Ederle's feat made headlines around the world. She was honored in New York City with a ticker-tape parade, and invited to the White House to meet President Calvin Coolidge, who called her "America's best girl." Nicknamed "Miss What-For," she did a stint in vaudeville and earned a reported $2,000 a week for it. She accepted the numerous speaking engagements that came her way, but turned down the countless marriage proposals that even inspired a popular song.

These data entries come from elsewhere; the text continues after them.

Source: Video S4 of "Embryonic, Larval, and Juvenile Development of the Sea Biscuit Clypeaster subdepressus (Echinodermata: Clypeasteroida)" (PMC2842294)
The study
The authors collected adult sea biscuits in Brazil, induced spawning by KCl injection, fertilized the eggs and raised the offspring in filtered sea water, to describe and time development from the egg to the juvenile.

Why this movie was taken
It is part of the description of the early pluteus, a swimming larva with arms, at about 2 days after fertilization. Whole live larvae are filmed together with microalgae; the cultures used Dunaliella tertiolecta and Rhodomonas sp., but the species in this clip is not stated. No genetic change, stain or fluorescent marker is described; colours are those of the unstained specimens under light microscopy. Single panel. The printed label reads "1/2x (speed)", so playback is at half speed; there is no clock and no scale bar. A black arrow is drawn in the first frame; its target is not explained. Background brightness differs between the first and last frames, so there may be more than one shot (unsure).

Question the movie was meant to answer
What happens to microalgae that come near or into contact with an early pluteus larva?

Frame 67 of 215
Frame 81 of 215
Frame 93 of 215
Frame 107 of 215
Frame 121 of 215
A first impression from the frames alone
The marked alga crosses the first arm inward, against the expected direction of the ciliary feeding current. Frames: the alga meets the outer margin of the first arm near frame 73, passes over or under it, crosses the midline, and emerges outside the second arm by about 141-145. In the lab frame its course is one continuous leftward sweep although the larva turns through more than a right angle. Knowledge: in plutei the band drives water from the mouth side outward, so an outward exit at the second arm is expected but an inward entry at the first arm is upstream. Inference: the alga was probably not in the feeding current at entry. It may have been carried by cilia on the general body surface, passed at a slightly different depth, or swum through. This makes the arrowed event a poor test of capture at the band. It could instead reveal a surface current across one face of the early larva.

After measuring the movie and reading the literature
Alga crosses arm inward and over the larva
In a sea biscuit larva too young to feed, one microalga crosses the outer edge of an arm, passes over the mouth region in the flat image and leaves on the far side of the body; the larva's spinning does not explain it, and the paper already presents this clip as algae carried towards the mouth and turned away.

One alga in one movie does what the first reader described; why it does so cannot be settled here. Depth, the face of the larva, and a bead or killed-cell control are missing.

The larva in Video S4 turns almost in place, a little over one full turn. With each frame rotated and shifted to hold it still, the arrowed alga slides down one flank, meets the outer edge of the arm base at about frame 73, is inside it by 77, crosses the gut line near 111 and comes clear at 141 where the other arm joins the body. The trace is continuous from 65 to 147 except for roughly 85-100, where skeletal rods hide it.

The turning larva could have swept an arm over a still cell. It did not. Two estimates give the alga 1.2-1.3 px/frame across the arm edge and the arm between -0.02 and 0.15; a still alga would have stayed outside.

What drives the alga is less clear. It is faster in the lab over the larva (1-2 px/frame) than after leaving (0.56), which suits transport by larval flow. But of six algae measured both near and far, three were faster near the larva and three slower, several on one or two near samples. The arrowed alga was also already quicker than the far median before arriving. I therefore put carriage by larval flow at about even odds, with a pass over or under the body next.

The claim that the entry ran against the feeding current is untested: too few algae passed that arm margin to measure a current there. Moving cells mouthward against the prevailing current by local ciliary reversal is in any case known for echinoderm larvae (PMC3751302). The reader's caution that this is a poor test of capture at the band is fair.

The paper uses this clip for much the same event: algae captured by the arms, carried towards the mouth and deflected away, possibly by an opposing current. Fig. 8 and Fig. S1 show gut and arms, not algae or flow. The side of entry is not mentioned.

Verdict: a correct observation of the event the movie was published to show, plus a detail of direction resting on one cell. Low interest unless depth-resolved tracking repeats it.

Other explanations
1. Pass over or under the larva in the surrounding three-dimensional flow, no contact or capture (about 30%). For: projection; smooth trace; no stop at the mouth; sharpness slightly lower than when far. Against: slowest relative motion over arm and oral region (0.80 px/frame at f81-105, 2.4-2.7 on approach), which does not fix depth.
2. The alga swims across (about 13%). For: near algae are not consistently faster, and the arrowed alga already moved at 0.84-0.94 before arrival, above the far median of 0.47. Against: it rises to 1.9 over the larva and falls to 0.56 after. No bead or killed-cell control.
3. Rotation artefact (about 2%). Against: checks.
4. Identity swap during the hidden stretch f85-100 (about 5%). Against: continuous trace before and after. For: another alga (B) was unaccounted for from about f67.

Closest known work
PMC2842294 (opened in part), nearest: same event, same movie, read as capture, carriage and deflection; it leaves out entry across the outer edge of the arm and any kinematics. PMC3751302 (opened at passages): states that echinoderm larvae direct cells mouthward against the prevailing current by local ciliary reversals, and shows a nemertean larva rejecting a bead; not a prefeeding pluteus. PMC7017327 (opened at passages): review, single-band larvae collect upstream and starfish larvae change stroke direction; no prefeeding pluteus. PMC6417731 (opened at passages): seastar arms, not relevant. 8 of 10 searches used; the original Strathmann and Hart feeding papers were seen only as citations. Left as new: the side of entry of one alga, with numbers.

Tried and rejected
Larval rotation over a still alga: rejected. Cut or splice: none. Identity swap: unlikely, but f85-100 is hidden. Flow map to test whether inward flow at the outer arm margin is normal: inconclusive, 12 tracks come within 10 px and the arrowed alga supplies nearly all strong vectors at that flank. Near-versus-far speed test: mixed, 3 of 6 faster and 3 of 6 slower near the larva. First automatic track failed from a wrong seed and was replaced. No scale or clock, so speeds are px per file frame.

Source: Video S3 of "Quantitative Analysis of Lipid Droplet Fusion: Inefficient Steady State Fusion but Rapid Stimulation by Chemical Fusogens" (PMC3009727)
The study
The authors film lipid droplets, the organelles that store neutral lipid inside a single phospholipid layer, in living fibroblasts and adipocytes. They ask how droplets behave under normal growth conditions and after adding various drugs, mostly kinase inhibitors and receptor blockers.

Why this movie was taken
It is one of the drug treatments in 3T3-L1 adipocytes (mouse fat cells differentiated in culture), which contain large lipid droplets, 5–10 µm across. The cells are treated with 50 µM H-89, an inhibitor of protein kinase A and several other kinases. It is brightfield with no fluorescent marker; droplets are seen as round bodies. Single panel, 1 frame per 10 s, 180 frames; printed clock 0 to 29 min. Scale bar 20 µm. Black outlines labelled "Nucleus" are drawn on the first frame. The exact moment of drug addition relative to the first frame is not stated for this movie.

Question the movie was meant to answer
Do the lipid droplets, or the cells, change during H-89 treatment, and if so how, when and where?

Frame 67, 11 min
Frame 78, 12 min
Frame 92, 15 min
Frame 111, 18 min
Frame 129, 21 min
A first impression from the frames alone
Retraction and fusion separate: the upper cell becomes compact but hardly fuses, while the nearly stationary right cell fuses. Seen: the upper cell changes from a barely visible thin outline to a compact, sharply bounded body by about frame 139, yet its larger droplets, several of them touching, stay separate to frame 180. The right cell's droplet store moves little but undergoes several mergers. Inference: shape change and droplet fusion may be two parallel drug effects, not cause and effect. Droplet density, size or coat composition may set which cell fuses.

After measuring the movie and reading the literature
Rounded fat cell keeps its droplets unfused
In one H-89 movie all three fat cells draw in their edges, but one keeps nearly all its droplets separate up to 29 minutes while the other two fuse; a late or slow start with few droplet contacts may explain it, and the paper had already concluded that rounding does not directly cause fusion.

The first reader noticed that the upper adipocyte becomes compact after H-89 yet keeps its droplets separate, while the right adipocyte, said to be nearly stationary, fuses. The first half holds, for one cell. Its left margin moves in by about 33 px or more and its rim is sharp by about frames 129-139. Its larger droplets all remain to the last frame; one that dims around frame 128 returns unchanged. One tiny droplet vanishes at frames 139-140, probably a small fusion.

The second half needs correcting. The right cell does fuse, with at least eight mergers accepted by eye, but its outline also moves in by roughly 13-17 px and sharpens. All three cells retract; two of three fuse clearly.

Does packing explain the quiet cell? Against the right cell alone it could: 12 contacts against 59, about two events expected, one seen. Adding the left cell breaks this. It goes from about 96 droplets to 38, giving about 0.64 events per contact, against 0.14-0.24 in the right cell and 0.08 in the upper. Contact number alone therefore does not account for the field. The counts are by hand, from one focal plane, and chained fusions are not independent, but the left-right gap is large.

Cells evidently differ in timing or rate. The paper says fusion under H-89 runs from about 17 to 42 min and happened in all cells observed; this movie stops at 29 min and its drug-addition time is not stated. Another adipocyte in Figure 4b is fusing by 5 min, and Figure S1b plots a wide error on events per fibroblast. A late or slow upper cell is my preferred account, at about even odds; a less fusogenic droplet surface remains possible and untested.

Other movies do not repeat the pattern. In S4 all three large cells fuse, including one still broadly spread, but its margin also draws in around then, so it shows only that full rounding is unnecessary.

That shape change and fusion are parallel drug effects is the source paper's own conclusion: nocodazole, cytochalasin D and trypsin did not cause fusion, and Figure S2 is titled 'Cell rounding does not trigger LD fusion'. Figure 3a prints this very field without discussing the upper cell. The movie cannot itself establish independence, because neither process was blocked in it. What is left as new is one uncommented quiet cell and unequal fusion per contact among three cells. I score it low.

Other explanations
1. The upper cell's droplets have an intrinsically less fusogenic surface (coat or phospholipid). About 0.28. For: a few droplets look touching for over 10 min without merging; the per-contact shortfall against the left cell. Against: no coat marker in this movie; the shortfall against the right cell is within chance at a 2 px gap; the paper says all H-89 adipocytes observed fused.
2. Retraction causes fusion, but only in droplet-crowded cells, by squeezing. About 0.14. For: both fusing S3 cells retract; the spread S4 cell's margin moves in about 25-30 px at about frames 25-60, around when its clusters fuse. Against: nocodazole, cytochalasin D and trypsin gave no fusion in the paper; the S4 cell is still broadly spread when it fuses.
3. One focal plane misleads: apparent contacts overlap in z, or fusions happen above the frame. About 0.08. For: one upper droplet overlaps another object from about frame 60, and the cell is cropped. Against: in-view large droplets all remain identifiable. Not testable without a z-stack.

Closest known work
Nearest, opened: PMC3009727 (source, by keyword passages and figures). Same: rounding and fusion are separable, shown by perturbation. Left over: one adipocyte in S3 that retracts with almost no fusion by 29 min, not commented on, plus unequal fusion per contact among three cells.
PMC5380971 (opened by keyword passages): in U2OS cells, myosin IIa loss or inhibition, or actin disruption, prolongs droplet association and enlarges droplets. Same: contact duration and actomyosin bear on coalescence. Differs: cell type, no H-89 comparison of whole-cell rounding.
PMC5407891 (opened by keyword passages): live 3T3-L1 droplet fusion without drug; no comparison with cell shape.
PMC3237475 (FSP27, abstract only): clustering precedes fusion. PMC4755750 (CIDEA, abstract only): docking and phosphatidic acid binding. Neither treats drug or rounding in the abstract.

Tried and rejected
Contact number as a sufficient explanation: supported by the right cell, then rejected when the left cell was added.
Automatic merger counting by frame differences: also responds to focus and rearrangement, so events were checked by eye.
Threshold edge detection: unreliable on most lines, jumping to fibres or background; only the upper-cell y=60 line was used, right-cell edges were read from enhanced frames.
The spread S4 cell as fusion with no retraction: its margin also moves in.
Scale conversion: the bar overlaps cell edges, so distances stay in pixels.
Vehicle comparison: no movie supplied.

True to her doctors' predictions, Ederle's hearing worsened, and she faded from the public eye after appearing at the 1939 World's Fair in New York. During World War II she worked at LaGuardia airport as an aircraft instrument inspector, and taught deaf children to swim at a New York City school for the hard of hearing. She lived in Flushing, Queens, for many years, and spent her last seven in a New Jersey nursing home. She died at the age of 98 on November 30, 2003. Her record English Channel time stood until 1950, when another American woman, Florence Chadwick, bested it. Though she was a major celebrity for a few years after her 1926 feat, Ederle was modest about it, saying only when she arrived in Kent, "I knew it could be done," according to the Times of London.
Sources
Chicago Tribune, December 1, 2003, sec. 1, p. 11.
Independent (London), December 2, 2003, p. 18.
Los Angeles Times, December 1, 2003, p. B9.
New York Times, December 1, 2003, p. A23.
Times (London), December 2, 2003, p. 33.
Washington Post, December 3, 2003, p. B6.